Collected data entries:
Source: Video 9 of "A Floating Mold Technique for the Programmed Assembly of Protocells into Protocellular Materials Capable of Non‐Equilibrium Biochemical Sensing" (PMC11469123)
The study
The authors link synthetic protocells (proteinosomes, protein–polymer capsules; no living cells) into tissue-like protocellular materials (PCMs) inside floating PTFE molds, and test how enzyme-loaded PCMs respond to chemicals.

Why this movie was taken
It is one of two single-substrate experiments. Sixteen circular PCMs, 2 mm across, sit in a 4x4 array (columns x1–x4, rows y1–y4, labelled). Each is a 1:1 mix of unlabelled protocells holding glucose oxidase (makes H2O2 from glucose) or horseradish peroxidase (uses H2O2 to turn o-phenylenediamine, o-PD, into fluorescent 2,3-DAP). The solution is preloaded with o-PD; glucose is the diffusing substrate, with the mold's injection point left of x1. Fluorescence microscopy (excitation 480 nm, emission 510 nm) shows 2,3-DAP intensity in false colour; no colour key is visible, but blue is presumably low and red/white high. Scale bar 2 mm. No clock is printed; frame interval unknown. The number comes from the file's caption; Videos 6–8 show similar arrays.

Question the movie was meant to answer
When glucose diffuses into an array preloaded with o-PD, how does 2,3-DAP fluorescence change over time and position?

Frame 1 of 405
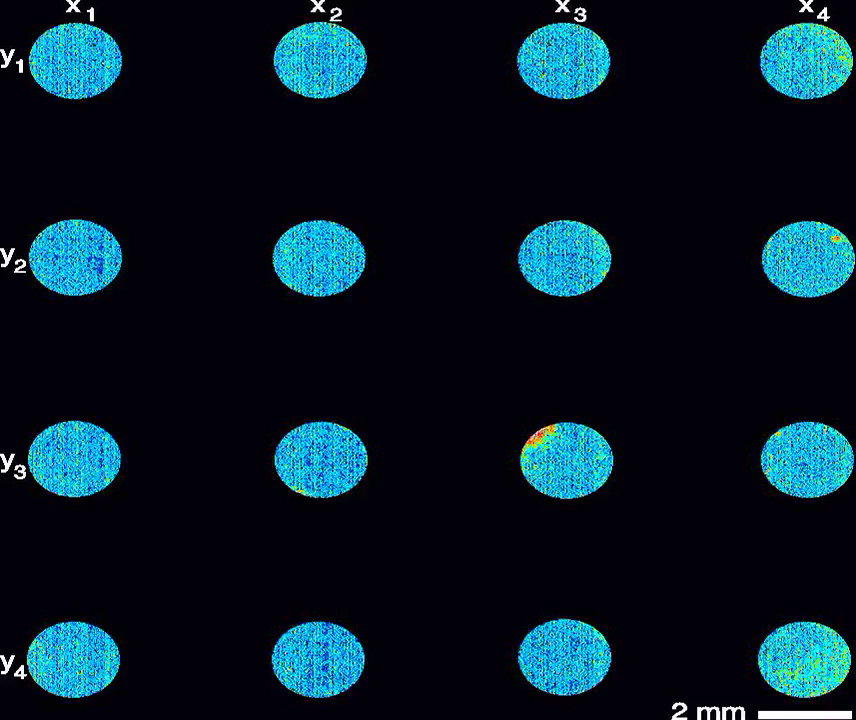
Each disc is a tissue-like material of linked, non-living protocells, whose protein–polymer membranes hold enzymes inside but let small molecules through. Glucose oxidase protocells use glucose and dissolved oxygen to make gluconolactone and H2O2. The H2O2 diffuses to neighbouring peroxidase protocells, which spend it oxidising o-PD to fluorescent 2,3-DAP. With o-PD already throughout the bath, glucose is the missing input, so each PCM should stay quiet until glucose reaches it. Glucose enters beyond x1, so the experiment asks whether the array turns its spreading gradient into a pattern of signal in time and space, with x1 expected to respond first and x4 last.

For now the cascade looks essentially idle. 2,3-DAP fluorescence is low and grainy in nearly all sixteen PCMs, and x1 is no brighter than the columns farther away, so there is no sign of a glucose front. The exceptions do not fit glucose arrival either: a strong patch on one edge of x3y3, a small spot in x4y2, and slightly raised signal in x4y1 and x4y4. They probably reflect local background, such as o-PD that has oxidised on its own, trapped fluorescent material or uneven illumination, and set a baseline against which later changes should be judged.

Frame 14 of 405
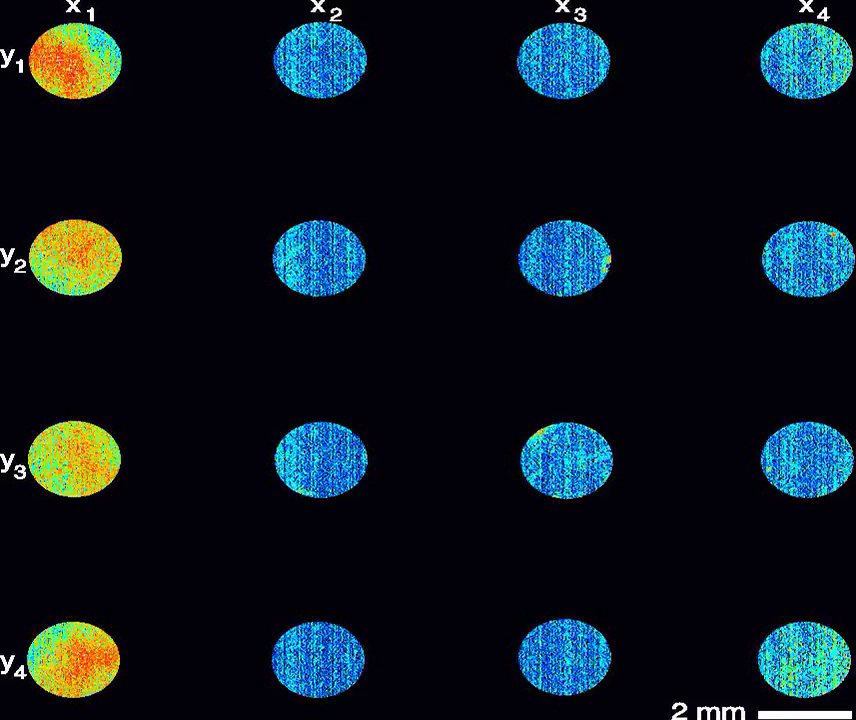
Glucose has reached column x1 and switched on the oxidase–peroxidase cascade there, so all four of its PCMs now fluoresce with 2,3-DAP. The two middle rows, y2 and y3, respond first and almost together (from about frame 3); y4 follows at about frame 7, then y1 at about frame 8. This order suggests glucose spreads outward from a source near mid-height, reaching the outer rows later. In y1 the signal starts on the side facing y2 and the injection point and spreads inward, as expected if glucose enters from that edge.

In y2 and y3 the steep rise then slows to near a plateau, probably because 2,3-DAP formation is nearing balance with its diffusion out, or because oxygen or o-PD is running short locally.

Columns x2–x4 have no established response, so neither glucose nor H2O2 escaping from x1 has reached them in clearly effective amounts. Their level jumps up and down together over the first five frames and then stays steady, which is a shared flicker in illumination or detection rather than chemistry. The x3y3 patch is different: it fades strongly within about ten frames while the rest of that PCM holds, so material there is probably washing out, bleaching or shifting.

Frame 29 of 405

EXERCISE DIRECTIONS. The answer must consist of the entries above, reproduced word for word, without any pictures.

ANSWER SPACE.
Source: Video 9 of "A Floating Mold Technique for the Programmed Assembly of Protocells into Protocellular Materials Capable of Non‐Equilibrium Biochemical Sensing" (PMC11469123)
The study
The authors link synthetic protocells (proteinosomes, protein–polymer capsules; no living cells) into tissue-like protocellular materials (PCMs) inside floating PTFE molds, and test how enzyme-loaded PCMs respond to chemicals.

Why this movie was taken
It is one of two single-substrate experiments. Sixteen circular PCMs, 2 mm across, sit in a 4x4 array (columns x1–x4, rows y1–y4, labelled). Each is a 1:1 mix of unlabelled protocells holding glucose oxidase (makes H2O2 from glucose) or horseradish peroxidase (uses H2O2 to turn o-phenylenediamine, o-PD, into fluorescent 2,3-DAP). The solution is preloaded with o-PD; glucose is the diffusing substrate, with the mold's injection point left of x1. Fluorescence microscopy (excitation 480 nm, emission 510 nm) shows 2,3-DAP intensity in false colour; no colour key is visible, but blue is presumably low and red/white high. Scale bar 2 mm. No clock is printed; frame interval unknown. The number comes from the file's caption; Videos 6–8 show similar arrays.

Question the movie was meant to answer
When glucose diffuses into an array preloaded with o-PD, how does 2,3-DAP fluorescence change over time and position?

Frame 1 of 405
Each disc is a tissue-like material of linked, non-living protocells, whose protein–polymer membranes hold enzymes inside but let small molecules through. Glucose oxidase protocells use glucose and dissolved oxygen to make gluconolactone and H2O2. The H2O2 diffuses to neighbouring peroxidase protocells, which spend it oxidising o-PD to fluorescent 2,3-DAP. With o-PD already throughout the bath, glucose is the missing input, so each PCM should stay quiet until glucose reaches it. Glucose enters beyond x1, so the experiment asks whether the array turns its spreading gradient into a pattern of signal in time and space, with x1 expected to respond first and x4 last.

For now the cascade looks essentially idle. 2,3-DAP fluorescence is low and grainy in nearly all sixteen PCMs, and x1 is no brighter than the columns farther away, so there is no sign of a glucose front. The exceptions do not fit glucose arrival either: a strong patch on one edge of x3y3, a small spot in x4y2, and slightly raised signal in x4y1 and x4y4. They probably reflect local background, such as o-PD that has oxidised on its own, trapped fluorescent material or uneven illumination, and set a baseline against which later changes should be judged.

Frame 14 of 405
Glucose has reached column x1 and switched on the oxidase–peroxidase cascade there, so all four of its PCMs now fluoresce with 2,3-DAP. The two middle rows, y2 and y3, respond first and almost together (from about frame 3); y4 follows at about frame 7, then y1 at about frame 8. This order suggests glucose spreads outward from a source near mid-height, reaching the outer rows later. In y1 the signal starts on the side facing y2 and the injection point and spreads inward, as expected if glucose enters from that edge.

In y2 and y3 the steep rise then slows to near a plateau, probably because 2,3-DAP formation is nearing balance with its diffusion out, or because oxygen or o-PD is running short locally.

Columns x2–x4 have no established response, so neither glucose nor H2O2 escaping from x1 has reached them in clearly effective amounts. Their level jumps up and down together over the first five frames and then stays steady, which is a shared flicker in illumination or detection rather than chemistry. The x3y3 patch is different: it fades strongly within about ten frames while the rest of that PCM holds, so material there is probably washing out, bleaching or shifting.

Frame 29 of 405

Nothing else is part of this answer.